Work required: When you reach the line containing "set of calcium" in the records below, start copying exactly, and stop once you have copied the line containing "Why this movie was taken".

(Stored data)
★ ★ ★ ★ ★ ★ ★
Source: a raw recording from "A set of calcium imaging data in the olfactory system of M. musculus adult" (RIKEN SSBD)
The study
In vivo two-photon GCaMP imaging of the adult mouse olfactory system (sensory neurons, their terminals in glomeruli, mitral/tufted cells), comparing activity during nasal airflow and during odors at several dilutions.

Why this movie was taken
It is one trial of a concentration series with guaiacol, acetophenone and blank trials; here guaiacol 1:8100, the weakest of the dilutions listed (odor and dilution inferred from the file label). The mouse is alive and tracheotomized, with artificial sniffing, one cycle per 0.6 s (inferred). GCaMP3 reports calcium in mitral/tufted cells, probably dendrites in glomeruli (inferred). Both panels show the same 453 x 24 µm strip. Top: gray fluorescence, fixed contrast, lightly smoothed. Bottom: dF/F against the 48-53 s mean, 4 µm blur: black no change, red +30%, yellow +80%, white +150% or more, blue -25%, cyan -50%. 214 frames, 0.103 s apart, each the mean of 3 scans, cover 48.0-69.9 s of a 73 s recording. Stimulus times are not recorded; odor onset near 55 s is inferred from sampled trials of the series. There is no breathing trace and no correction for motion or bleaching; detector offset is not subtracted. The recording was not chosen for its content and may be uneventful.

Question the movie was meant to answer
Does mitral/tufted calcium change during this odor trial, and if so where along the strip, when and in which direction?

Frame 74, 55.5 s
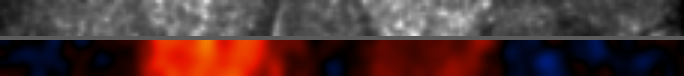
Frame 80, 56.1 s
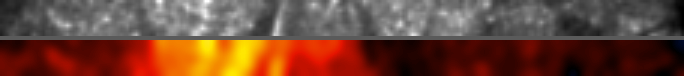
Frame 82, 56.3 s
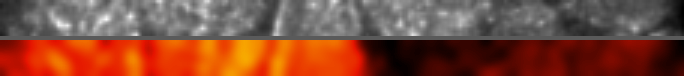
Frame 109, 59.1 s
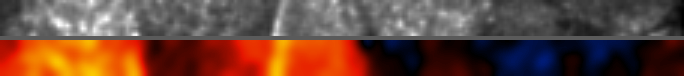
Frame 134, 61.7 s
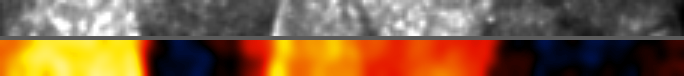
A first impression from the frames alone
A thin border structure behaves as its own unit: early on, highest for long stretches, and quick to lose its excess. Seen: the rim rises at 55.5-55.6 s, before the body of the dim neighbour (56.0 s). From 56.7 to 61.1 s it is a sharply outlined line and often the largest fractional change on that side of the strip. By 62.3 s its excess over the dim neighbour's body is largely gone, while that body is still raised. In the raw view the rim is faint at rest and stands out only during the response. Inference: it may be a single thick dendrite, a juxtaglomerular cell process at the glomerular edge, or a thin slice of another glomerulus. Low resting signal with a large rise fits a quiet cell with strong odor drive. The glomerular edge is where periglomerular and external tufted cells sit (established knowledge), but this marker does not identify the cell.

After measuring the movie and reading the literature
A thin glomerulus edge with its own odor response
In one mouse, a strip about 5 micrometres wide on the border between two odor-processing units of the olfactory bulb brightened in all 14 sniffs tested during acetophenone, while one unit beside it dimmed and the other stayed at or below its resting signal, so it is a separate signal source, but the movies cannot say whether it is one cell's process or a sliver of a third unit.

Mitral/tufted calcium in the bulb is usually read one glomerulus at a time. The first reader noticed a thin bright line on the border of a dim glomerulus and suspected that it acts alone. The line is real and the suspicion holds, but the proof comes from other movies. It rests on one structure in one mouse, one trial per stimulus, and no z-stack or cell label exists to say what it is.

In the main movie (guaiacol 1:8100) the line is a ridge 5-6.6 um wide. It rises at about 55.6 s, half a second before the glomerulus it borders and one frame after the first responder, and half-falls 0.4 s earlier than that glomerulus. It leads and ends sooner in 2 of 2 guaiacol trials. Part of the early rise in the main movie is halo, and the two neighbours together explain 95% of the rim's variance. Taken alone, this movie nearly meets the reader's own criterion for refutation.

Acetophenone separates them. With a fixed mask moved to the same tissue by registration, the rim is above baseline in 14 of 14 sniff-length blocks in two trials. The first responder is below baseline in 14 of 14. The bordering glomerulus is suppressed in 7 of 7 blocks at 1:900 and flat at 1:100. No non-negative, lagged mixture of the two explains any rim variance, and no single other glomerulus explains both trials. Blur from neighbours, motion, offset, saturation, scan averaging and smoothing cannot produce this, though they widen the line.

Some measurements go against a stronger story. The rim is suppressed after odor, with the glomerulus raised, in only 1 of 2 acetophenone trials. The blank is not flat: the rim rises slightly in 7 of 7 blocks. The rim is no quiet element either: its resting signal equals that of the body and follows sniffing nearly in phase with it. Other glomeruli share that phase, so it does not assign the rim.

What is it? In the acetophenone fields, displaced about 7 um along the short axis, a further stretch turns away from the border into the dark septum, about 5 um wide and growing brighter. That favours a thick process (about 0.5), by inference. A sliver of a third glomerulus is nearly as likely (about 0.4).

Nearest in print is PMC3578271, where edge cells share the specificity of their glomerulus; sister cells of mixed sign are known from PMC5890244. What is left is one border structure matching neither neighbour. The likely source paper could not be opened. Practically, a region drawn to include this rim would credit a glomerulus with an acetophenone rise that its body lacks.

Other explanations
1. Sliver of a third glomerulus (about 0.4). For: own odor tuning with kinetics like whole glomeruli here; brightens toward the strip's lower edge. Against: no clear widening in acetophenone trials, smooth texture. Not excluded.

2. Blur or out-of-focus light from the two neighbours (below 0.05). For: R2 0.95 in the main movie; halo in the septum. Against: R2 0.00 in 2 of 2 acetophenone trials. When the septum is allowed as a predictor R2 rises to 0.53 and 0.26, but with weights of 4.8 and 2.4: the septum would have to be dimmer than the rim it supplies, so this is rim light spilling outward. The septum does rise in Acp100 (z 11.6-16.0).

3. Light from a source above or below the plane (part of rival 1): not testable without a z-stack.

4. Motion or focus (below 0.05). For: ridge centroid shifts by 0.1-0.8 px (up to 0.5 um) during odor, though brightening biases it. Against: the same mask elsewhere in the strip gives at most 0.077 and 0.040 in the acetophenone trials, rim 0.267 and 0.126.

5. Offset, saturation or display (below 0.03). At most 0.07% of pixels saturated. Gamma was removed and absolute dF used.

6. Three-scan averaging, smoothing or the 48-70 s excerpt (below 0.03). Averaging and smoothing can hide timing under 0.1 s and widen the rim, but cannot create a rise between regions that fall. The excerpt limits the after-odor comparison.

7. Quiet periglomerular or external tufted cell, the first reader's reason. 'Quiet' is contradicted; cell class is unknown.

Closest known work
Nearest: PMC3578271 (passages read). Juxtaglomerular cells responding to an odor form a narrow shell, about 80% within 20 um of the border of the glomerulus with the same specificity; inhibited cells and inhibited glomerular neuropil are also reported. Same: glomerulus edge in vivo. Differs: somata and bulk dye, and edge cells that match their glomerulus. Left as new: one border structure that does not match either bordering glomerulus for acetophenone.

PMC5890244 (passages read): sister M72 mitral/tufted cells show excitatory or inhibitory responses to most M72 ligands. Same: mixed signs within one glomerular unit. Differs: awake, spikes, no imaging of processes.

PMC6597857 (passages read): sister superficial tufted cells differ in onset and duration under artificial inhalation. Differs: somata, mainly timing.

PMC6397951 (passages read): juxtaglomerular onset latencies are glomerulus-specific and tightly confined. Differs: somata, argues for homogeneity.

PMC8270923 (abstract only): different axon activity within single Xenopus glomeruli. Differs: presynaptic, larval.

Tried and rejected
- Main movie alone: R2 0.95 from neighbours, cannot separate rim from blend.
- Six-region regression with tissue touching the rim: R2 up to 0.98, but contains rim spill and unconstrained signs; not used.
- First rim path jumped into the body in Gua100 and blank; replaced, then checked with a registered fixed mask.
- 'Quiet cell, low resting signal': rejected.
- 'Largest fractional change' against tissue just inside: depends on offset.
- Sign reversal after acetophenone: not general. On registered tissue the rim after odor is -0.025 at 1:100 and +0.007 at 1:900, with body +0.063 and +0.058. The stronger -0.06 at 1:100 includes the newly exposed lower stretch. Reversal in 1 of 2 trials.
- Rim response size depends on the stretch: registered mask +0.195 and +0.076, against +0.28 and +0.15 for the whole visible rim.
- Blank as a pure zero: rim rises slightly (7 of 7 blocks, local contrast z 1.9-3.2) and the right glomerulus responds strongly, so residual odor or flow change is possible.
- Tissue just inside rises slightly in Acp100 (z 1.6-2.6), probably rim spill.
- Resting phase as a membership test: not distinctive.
★ ★ ★ ★ ★ ★ ★
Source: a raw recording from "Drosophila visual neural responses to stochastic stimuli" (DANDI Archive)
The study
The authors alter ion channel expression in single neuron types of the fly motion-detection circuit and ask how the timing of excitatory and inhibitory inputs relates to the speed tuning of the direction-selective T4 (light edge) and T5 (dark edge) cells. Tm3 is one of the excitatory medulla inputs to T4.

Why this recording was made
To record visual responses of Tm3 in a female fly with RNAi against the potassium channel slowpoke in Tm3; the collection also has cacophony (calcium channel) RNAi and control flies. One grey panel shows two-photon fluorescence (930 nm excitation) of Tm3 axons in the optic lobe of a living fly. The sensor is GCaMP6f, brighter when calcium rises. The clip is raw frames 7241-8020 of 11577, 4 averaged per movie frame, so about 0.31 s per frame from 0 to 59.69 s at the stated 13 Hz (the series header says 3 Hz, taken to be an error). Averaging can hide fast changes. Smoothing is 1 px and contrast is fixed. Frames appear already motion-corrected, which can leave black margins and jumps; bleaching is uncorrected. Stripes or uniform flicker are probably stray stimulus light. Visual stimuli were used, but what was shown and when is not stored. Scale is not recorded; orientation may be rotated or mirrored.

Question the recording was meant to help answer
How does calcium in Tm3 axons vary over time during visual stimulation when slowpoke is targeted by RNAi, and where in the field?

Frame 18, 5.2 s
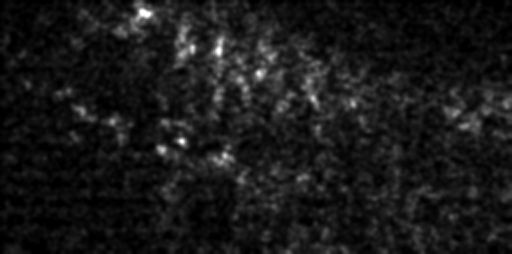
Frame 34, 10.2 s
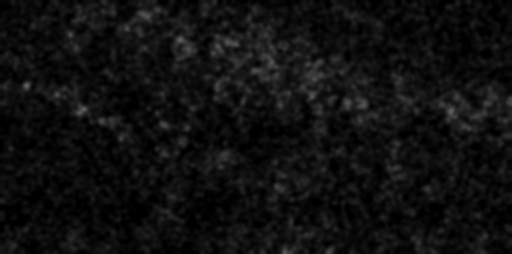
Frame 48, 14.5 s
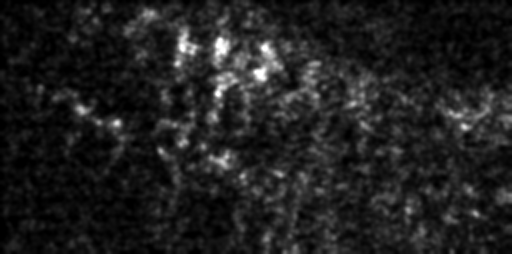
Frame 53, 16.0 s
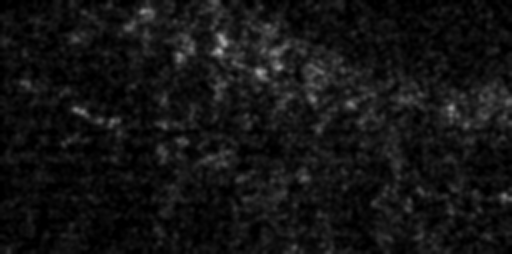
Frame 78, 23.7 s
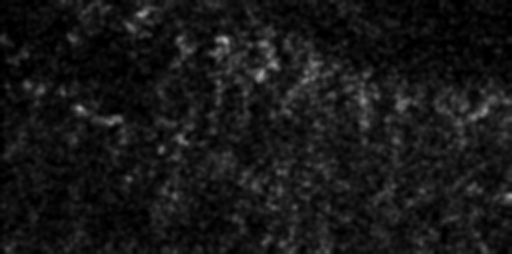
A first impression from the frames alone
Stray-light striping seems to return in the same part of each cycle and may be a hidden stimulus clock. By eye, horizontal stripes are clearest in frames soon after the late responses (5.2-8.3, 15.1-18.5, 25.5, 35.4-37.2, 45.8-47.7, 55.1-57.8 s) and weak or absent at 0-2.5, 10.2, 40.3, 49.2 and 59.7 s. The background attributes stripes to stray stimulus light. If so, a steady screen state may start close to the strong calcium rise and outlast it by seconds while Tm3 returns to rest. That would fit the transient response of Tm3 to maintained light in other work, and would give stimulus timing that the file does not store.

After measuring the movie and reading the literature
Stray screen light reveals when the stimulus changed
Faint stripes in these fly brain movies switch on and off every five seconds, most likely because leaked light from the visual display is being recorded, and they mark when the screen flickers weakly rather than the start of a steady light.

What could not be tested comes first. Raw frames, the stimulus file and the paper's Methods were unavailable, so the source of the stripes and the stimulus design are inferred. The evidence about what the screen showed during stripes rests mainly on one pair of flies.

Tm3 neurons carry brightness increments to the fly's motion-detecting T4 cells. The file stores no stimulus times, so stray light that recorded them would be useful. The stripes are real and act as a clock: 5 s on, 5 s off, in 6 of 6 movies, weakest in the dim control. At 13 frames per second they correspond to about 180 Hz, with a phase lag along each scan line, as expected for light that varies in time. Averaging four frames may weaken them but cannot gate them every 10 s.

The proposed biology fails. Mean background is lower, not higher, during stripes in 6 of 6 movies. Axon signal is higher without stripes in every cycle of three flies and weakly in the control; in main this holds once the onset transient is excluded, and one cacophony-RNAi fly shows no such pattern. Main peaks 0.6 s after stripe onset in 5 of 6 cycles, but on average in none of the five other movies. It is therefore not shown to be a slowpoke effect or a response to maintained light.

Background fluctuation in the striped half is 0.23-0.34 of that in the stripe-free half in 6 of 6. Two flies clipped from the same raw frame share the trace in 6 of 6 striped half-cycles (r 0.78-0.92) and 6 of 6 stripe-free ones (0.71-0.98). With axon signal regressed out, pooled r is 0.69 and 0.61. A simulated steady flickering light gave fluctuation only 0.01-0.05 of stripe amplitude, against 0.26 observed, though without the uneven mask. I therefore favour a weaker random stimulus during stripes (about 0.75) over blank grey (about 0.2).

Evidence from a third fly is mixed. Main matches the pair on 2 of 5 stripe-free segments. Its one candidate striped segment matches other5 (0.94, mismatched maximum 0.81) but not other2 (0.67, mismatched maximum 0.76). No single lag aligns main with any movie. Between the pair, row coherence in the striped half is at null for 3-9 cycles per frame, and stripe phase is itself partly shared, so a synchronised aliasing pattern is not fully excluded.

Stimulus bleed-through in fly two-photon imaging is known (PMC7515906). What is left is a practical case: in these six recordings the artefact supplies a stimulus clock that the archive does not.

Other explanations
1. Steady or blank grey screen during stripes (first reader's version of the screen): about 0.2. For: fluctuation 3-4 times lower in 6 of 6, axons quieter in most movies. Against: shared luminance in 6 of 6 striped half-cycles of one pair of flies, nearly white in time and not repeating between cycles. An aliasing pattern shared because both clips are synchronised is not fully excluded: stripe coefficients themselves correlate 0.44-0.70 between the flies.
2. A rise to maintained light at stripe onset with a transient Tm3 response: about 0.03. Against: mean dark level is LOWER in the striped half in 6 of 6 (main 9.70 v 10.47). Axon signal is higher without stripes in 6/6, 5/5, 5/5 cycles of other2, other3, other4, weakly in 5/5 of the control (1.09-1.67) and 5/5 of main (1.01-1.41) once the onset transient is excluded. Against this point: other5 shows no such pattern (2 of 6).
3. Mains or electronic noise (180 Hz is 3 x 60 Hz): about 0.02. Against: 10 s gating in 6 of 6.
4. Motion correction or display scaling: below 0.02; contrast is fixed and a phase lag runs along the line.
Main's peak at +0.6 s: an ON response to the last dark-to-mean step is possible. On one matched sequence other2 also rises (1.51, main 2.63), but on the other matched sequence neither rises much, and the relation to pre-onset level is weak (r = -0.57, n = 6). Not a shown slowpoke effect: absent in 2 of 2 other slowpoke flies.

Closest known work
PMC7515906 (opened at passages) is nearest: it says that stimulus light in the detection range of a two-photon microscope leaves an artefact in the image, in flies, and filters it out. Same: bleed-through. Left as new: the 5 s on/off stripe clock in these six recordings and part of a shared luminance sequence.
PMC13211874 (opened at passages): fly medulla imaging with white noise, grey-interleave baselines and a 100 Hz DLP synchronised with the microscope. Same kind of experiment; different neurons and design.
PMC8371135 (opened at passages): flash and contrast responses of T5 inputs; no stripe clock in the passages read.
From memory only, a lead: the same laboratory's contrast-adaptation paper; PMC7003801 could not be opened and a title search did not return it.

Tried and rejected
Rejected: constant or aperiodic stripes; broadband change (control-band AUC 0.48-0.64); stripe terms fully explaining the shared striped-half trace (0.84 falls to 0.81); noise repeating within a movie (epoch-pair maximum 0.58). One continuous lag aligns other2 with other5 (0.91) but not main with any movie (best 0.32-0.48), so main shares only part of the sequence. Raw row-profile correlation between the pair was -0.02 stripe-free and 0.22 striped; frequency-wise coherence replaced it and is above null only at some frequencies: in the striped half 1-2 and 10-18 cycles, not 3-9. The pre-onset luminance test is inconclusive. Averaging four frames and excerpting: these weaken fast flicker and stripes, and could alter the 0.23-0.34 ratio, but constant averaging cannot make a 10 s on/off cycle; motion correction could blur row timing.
★ ★ ★ ★ ★ ★ ★
Exercise answer:
Source: a raw recording from "A set of calcium imaging data in the olfactory system of M. musculus adult" (RIKEN SSBD)
The study
In vivo two-photon GCaMP imaging of the adult mouse olfactory system (sensory neurons, their terminals in glomeruli, mitral/tufted cells), comparing activity during nasal airflow and during odors at several dilutions.

Why this movie was taken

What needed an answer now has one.